EXERCISE GOAL: Every line from the one containing "Frame 213, 0d01:11:17.499" to the one containing "Frame 289, 0d02:50:28.458" in the records below, both included, must be set down exactly, and no other line.

RAW DATA:
——

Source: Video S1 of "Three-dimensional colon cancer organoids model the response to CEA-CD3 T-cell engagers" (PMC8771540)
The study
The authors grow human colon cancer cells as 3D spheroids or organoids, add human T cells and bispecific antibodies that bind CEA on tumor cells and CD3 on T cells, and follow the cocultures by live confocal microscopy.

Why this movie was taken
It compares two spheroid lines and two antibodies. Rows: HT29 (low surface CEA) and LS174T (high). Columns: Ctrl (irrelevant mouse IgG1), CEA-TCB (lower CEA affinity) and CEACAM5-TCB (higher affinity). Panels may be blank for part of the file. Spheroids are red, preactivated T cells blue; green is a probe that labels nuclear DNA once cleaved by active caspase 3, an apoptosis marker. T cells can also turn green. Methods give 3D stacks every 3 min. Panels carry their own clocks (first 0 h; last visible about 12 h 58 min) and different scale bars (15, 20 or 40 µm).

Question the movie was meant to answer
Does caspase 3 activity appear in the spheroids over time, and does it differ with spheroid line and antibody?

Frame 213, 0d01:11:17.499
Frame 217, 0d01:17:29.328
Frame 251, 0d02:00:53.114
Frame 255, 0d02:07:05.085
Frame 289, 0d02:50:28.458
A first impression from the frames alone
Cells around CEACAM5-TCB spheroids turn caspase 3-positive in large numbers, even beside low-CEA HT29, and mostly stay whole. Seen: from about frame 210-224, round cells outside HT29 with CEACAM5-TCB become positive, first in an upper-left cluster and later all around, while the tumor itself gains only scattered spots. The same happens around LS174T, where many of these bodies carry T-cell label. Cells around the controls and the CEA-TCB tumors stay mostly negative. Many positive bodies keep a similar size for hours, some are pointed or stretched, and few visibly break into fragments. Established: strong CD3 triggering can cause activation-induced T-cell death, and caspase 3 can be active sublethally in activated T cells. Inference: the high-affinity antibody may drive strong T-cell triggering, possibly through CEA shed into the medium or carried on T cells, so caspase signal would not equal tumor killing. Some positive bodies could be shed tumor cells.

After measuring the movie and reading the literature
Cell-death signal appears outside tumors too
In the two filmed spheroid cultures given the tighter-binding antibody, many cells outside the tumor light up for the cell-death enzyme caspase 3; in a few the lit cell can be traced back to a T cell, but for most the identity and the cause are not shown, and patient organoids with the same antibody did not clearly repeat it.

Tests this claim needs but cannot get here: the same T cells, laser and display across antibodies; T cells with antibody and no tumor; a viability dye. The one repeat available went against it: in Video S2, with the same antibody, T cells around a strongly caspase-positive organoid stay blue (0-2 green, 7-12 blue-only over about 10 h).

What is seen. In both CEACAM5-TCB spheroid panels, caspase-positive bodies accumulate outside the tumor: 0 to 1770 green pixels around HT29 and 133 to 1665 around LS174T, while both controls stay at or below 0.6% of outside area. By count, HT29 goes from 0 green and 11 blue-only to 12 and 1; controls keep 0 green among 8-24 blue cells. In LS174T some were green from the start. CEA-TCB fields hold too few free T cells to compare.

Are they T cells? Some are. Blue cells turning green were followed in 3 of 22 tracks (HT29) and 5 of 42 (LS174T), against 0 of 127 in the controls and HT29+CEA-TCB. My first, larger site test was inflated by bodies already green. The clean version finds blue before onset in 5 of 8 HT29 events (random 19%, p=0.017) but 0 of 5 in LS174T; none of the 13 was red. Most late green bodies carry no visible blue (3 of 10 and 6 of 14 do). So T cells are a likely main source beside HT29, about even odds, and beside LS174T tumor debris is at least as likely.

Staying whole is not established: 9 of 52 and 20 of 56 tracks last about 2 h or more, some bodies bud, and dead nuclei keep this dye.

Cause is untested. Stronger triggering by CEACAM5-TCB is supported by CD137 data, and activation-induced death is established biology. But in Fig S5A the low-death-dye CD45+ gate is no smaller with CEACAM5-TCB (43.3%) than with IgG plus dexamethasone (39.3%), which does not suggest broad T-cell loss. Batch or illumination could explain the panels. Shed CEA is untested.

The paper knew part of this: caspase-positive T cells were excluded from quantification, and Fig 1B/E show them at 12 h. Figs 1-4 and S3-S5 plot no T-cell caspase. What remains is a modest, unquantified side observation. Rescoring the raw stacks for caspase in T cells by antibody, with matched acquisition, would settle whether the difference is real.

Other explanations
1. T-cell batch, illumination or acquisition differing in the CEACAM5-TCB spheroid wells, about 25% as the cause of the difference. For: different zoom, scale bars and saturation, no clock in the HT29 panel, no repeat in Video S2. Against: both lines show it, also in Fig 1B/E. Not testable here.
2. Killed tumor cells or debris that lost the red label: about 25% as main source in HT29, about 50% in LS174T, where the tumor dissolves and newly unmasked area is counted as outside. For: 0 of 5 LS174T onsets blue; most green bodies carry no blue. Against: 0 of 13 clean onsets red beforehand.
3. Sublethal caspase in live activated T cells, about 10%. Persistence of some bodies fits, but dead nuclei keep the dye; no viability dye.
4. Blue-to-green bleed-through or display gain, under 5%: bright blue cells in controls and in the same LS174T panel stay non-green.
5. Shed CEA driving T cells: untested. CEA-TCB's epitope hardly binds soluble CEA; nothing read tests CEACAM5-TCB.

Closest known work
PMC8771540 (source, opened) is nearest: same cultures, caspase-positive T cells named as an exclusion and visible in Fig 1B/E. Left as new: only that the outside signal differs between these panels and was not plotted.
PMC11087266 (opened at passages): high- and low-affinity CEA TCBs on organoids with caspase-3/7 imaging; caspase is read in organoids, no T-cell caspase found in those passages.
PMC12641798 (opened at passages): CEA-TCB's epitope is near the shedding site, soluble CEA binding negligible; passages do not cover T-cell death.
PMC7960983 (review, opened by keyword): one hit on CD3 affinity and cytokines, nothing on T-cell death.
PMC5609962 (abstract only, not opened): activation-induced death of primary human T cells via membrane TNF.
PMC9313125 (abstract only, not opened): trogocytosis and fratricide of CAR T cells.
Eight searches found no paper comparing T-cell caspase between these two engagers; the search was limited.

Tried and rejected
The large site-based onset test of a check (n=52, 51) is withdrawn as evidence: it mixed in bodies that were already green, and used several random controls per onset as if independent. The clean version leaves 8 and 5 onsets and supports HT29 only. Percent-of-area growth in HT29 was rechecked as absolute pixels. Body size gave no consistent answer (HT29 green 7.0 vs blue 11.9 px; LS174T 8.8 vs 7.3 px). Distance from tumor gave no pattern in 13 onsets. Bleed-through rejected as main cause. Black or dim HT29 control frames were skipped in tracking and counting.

——

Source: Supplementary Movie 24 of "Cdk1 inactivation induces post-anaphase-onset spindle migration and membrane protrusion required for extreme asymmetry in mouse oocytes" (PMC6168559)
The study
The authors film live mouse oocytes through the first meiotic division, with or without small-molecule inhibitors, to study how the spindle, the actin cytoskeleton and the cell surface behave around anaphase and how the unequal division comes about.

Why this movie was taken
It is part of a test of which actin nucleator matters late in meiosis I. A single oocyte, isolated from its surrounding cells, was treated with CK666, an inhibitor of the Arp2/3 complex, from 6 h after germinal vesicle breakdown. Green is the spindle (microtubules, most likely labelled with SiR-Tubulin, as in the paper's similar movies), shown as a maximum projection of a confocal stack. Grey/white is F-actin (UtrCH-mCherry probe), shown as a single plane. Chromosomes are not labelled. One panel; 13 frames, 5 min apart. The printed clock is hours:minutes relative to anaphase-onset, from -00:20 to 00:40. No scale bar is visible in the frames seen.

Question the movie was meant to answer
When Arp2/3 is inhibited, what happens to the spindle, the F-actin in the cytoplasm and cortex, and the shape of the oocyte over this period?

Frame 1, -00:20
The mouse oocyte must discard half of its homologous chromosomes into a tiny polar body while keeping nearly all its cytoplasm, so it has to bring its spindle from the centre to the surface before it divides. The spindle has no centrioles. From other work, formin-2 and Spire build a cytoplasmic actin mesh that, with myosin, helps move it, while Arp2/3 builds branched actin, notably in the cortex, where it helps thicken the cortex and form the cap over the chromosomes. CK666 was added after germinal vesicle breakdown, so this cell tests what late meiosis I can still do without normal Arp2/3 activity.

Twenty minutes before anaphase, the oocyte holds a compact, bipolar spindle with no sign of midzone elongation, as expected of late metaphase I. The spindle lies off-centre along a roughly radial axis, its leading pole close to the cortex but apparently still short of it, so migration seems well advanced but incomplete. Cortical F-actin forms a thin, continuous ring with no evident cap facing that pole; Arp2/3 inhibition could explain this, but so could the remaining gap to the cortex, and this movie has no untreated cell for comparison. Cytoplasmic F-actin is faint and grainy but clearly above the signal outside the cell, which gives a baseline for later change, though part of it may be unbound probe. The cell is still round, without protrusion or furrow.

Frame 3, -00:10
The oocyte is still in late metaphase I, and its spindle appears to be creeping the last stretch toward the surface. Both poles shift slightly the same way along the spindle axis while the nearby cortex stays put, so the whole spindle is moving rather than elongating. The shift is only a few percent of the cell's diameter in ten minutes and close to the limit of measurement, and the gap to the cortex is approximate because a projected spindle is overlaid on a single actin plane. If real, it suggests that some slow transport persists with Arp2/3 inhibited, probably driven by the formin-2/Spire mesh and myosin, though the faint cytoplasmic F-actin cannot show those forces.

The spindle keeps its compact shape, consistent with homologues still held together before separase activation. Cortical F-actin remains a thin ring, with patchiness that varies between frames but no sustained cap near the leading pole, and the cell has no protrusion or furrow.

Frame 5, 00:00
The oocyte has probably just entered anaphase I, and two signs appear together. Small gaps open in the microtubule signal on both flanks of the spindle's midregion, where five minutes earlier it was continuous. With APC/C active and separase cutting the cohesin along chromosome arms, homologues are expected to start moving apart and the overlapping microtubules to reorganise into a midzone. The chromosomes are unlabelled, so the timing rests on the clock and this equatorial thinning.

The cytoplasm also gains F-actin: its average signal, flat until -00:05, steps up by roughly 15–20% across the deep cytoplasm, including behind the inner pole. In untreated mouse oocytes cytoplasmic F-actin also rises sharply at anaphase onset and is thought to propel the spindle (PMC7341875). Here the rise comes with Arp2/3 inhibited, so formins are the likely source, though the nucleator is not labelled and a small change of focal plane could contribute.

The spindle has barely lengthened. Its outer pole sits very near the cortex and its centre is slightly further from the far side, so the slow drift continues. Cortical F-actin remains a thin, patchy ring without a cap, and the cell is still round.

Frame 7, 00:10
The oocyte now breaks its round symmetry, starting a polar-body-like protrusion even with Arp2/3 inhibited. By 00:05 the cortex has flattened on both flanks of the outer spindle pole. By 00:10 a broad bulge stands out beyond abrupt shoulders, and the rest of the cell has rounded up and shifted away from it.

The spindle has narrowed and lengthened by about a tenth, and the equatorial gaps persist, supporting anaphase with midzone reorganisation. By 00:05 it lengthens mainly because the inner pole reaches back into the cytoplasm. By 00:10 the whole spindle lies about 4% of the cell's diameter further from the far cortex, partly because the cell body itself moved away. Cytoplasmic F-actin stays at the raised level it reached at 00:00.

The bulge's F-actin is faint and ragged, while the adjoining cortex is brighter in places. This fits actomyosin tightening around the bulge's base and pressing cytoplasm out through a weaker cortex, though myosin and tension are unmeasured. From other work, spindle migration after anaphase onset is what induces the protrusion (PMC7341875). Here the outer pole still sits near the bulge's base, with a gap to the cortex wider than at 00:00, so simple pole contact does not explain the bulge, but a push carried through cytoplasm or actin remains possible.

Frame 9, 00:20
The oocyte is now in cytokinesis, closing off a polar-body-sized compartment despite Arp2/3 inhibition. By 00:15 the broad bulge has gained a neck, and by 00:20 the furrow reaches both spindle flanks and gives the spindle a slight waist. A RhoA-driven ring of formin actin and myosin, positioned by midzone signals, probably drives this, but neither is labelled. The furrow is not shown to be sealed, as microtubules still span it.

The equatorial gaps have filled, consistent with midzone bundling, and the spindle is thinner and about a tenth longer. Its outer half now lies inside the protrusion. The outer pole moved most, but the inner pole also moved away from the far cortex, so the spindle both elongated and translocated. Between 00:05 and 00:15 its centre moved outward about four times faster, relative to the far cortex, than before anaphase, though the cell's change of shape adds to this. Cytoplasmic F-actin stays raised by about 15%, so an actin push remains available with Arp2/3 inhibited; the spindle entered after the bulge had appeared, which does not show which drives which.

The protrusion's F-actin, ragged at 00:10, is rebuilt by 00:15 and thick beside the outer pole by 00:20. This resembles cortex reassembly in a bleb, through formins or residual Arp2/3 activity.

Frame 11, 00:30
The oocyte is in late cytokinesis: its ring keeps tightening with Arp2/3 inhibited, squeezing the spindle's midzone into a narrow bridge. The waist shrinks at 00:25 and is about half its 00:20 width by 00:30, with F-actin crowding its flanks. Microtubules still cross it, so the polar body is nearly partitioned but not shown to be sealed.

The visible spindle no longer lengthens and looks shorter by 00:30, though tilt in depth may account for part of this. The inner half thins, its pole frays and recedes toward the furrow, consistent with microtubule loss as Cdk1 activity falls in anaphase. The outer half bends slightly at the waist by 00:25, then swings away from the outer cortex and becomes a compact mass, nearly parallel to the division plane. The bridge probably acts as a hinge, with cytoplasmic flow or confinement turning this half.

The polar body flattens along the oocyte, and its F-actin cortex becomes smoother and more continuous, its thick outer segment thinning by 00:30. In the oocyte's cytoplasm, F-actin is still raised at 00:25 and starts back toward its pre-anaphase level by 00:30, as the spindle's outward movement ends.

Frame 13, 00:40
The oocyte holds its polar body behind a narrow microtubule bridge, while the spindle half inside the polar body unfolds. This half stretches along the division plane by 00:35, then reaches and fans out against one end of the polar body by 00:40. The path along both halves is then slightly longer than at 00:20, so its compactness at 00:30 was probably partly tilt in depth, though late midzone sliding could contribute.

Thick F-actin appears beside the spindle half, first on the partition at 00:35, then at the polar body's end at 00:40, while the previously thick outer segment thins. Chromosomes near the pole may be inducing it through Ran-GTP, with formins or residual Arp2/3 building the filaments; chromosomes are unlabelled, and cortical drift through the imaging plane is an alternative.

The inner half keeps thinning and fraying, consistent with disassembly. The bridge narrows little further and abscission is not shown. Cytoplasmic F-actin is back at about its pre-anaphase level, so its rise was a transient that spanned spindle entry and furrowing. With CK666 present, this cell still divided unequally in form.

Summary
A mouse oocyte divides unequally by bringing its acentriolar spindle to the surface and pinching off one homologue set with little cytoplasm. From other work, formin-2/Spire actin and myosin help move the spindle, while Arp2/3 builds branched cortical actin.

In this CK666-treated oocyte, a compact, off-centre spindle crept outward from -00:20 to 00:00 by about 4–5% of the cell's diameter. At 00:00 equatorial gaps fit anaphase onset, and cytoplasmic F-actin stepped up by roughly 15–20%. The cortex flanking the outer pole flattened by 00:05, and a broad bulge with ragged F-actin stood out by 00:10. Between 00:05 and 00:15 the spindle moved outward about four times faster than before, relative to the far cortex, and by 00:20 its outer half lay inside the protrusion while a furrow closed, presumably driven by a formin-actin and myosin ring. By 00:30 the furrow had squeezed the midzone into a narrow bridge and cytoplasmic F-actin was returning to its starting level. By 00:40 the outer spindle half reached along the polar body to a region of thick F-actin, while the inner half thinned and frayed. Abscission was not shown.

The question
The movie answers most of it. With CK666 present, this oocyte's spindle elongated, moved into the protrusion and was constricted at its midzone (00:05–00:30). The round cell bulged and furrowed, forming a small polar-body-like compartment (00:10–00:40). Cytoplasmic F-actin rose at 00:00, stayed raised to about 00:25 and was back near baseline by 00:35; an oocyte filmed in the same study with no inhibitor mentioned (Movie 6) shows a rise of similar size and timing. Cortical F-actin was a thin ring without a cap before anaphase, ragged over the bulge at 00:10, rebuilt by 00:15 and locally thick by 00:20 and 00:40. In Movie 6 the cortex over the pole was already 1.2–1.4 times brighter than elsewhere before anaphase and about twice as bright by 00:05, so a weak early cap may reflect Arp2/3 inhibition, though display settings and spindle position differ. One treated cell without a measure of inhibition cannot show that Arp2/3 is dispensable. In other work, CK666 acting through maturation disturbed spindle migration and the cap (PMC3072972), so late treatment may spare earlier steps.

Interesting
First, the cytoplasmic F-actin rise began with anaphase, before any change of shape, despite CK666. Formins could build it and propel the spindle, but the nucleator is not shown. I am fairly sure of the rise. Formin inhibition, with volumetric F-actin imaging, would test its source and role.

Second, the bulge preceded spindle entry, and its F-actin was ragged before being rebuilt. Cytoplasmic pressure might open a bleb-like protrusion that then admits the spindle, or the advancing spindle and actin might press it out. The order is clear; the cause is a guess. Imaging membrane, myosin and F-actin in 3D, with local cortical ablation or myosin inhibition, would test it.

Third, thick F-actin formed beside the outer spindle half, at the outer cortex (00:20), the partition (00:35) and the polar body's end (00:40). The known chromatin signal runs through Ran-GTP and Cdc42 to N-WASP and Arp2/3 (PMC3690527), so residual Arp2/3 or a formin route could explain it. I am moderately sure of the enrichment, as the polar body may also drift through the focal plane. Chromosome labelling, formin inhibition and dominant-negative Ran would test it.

——

RESULT OF THIS TASK:
Frame 213, 0d01:11:17.499
Frame 217, 0d01:17:29.328
Frame 251, 0d02:00:53.114
Frame 255, 0d02:07:05.085
Frame 289, 0d02:50:28.458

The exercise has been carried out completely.